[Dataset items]
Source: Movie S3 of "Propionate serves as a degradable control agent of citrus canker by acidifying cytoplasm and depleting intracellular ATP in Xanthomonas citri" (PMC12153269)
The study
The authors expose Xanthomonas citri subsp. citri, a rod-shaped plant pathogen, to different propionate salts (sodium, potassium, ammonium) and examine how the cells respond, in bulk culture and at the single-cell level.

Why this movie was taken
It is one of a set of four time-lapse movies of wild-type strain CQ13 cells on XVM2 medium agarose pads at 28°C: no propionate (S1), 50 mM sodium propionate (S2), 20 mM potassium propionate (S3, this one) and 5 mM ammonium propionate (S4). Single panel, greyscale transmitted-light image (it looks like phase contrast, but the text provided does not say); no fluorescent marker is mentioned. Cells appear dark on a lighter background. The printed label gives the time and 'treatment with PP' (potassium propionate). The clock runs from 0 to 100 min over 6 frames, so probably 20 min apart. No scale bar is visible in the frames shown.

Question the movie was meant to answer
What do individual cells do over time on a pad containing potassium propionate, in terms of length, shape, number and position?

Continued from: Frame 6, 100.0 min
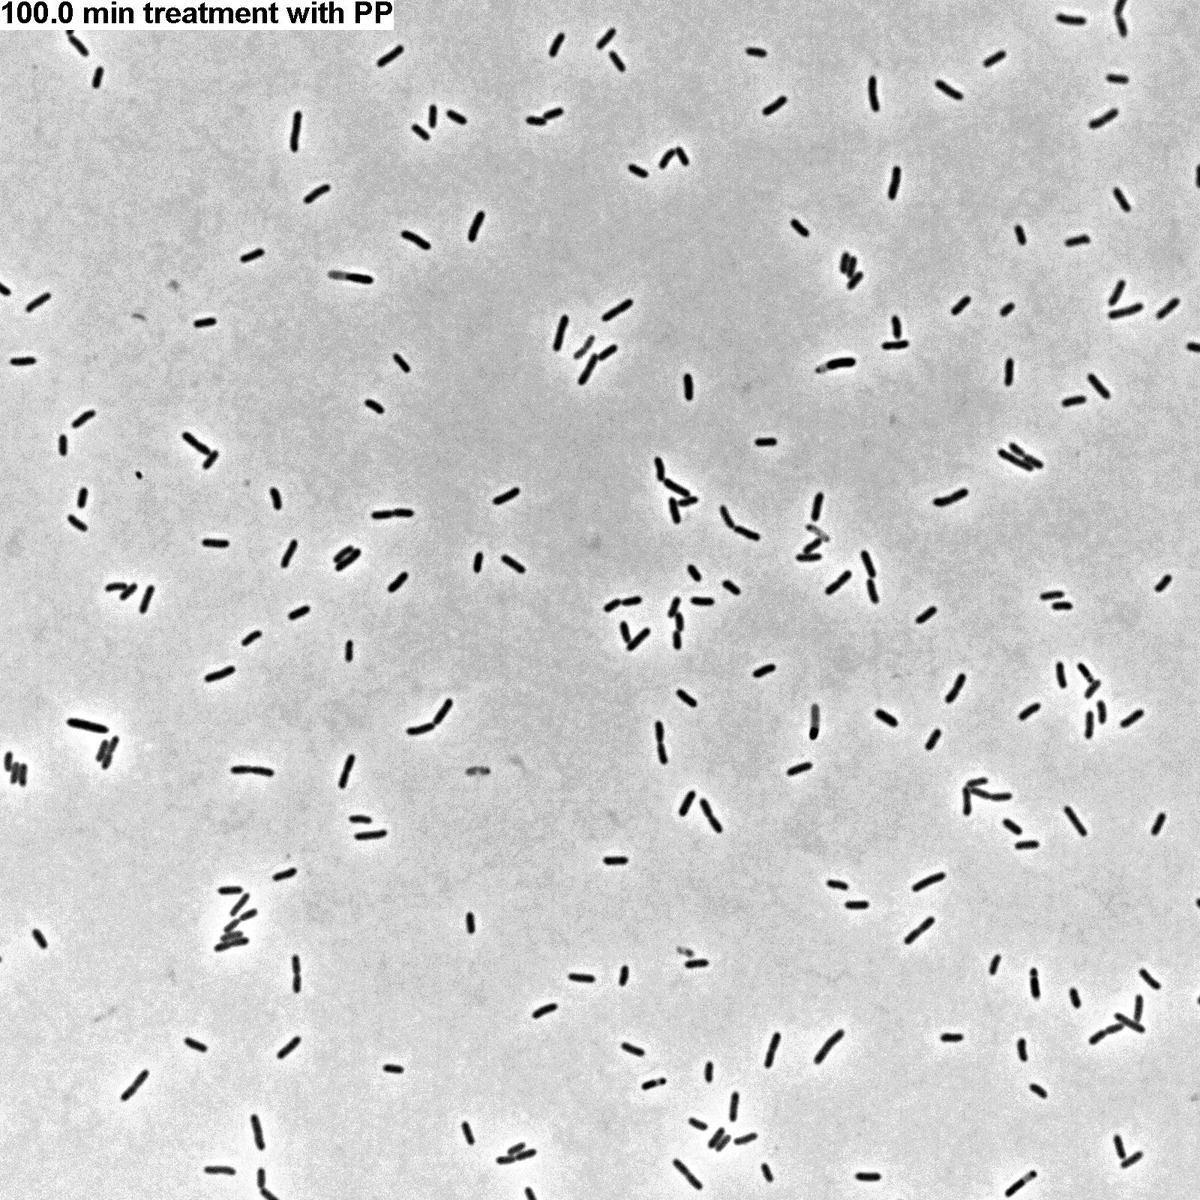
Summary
*Xanthomonas citri* cells normally lengthen by adding side wall, then constrict at midcell and split. Their cytoplasm stays pressed against the wall by turgor, which depends on a sealed membrane and controlled ion balance. At 0 min the pad carries short rods, longer rods and constricted or joined pairs, a population caught mid-cycle, plus a few pale or partly pale cells. Over the next 100 min the intact rods neither measurably lengthen nor divide, and joined pairs stay joined, while untreated cells in the same medium start lengthening within 20 min and gain about half in area by 100 min. In contrast, the cytoplasm of a few treated cells changes within nearly fixed outlines. Two rods that were partly pale refill by 40 min and retract again by 60 min. Two small rods dense until 40 min have pale regions at 60 min and are dense again at 80 min. This probably reflects transient plasmolysis. A pair with one half faded at 60 and 80 min partly regains density at 100 min, while some ghosts never recover. Widespread lysis is absent. Propionate may stall growth by acidifying the cytoplasm or blocking metabolism, but neither is measured here.

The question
Cells on the potassium propionate pad keep their length, shape, number and nearly their positions for 100 min. Comparing 0 with 100 min shows this best: rods match one for one, their median length is unchanged to within a percent, bent and constricted pairs persist, and no new daughters or clusters appear. On the untreated pad the same time takes 149 separable rods or groups to 223. The stall is therefore not a lag imposed by the medium. The sodium and ammonium propionate pads stall too, so propionate is a likelier cause than potassium, although doses differ and there is no plain-salt pad. One caution is that rods on all three propionate pads are already about a quarter shorter than untreated rods at 0 min, so earlier exposure or a different starting culture could contribute. One isolated rod turns slightly between 0 and 20 min, and another slides and returns around 40 min, both probably passively. Internal appearance changes in only a few cells, clearest at 40, 60 and 80 min. Viability and motility cannot be judged.

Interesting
1. Two small rods lose density locally at 60 min and regain it by 80 min, and two longer rods refill at 40 min only to retract again at 60. This may be reversible cytoplasmic retraction after brief failures of ion balance; several changes fall in the same 20 min, so a shared disturbance of the pad is possible. A pole also retracts in one rod on sodium propionate, so potassium is not required. I am fairly confident of the change, less of the cause. Faster imaging with membrane, cytoplasmic and membrane-potential reporters, on propionate, potassium chloride and untreated pads, would test it.

2. One constricted pair has a slightly paler half from 0 to 40 min, that half fades up to the junction at 60 and 80 while its partner becomes denser, and at 100 min the dense region crosses back over the constriction. The halves probably still share cytoplasm, which shrinks and refills, though leaky compartments are possible. I am moderately sure, since focus may exaggerate it. Membrane dye and photobleaching of cytoplasmic GFP would show whether a septum separates its halves.

3. Constricted cells stop at whatever stage they began, suggesting that division stalls along with elongation; on the untreated pad comparable cells split and their daughters swing apart. I am fairly sure that none visibly separates here, less sure whether arrest is reversible. Tracking FtsZ and labelled new wall, then washing propionate out, would distinguish reversible arrest from death.

Requirement - When pictures appear among the entries, skip them and copy all remaining text precisely.

Response below -
Source: Movie S3 of "Propionate serves as a degradable control agent of citrus canker by acidifying cytoplasm and depleting intracellular ATP in Xanthomonas citri" (PMC12153269)
The study
The authors expose Xanthomonas citri subsp. citri, a rod-shaped plant pathogen, to different propionate salts (sodium, potassium, ammonium) and examine how the cells respond, in bulk culture and at the single-cell level.

Why this movie was taken
It is one of a set of four time-lapse movies of wild-type strain CQ13 cells on XVM2 medium agarose pads at 28°C: no propionate (S1), 50 mM sodium propionate (S2), 20 mM potassium propionate (S3, this one) and 5 mM ammonium propionate (S4). Single panel, greyscale transmitted-light image (it looks like phase contrast, but the text provided does not say); no fluorescent marker is mentioned. Cells appear dark on a lighter background. The printed label gives the time and 'treatment with PP' (potassium propionate). The clock runs from 0 to 100 min over 6 frames, so probably 20 min apart. No scale bar is visible in the frames shown.

Question the movie was meant to answer
What do individual cells do over time on a pad containing potassium propionate, in terms of length, shape, number and position?

Continued from: Frame 6, 100.0 min
Summary
*Xanthomonas citri* cells normally lengthen by adding side wall, then constrict at midcell and split. Their cytoplasm stays pressed against the wall by turgor, which depends on a sealed membrane and controlled ion balance. At 0 min the pad carries short rods, longer rods and constricted or joined pairs, a population caught mid-cycle, plus a few pale or partly pale cells. Over the next 100 min the intact rods neither measurably lengthen nor divide, and joined pairs stay joined, while untreated cells in the same medium start lengthening within 20 min and gain about half in area by 100 min. In contrast, the cytoplasm of a few treated cells changes within nearly fixed outlines. Two rods that were partly pale refill by 40 min and retract again by 60 min. Two small rods dense until 40 min have pale regions at 60 min and are dense again at 80 min. This probably reflects transient plasmolysis. A pair with one half faded at 60 and 80 min partly regains density at 100 min, while some ghosts never recover. Widespread lysis is absent. Propionate may stall growth by acidifying the cytoplasm or blocking metabolism, but neither is measured here.

The question
Cells on the potassium propionate pad keep their length, shape, number and nearly their positions for 100 min. Comparing 0 with 100 min shows this best: rods match one for one, their median length is unchanged to within a percent, bent and constricted pairs persist, and no new daughters or clusters appear. On the untreated pad the same time takes 149 separable rods or groups to 223. The stall is therefore not a lag imposed by the medium. The sodium and ammonium propionate pads stall too, so propionate is a likelier cause than potassium, although doses differ and there is no plain-salt pad. One caution is that rods on all three propionate pads are already about a quarter shorter than untreated rods at 0 min, so earlier exposure or a different starting culture could contribute. One isolated rod turns slightly between 0 and 20 min, and another slides and returns around 40 min, both probably passively. Internal appearance changes in only a few cells, clearest at 40, 60 and 80 min. Viability and motility cannot be judged.

Interesting
1. Two small rods lose density locally at 60 min and regain it by 80 min, and two longer rods refill at 40 min only to retract again at 60. This may be reversible cytoplasmic retraction after brief failures of ion balance; several changes fall in the same 20 min, so a shared disturbance of the pad is possible. A pole also retracts in one rod on sodium propionate, so potassium is not required. I am fairly confident of the change, less of the cause. Faster imaging with membrane, cytoplasmic and membrane-potential reporters, on propionate, potassium chloride and untreated pads, would test it.

2. One constricted pair has a slightly paler half from 0 to 40 min, that half fades up to the junction at 60 and 80 while its partner becomes denser, and at 100 min the dense region crosses back over the constriction. The halves probably still share cytoplasm, which shrinks and refills, though leaky compartments are possible. I am moderately sure, since focus may exaggerate it. Membrane dye and photobleaching of cytoplasmic GFP would show whether a septum separates its halves.

3. Constricted cells stop at whatever stage they began, suggesting that division stalls along with elongation; on the untreated pad comparable cells split and their daughters swing apart. I am fairly sure that none visibly separates here, less sure whether arrest is reversible. Tracking FtsZ and labelled new wall, then washing propionate out, would distinguish reversible arrest from death.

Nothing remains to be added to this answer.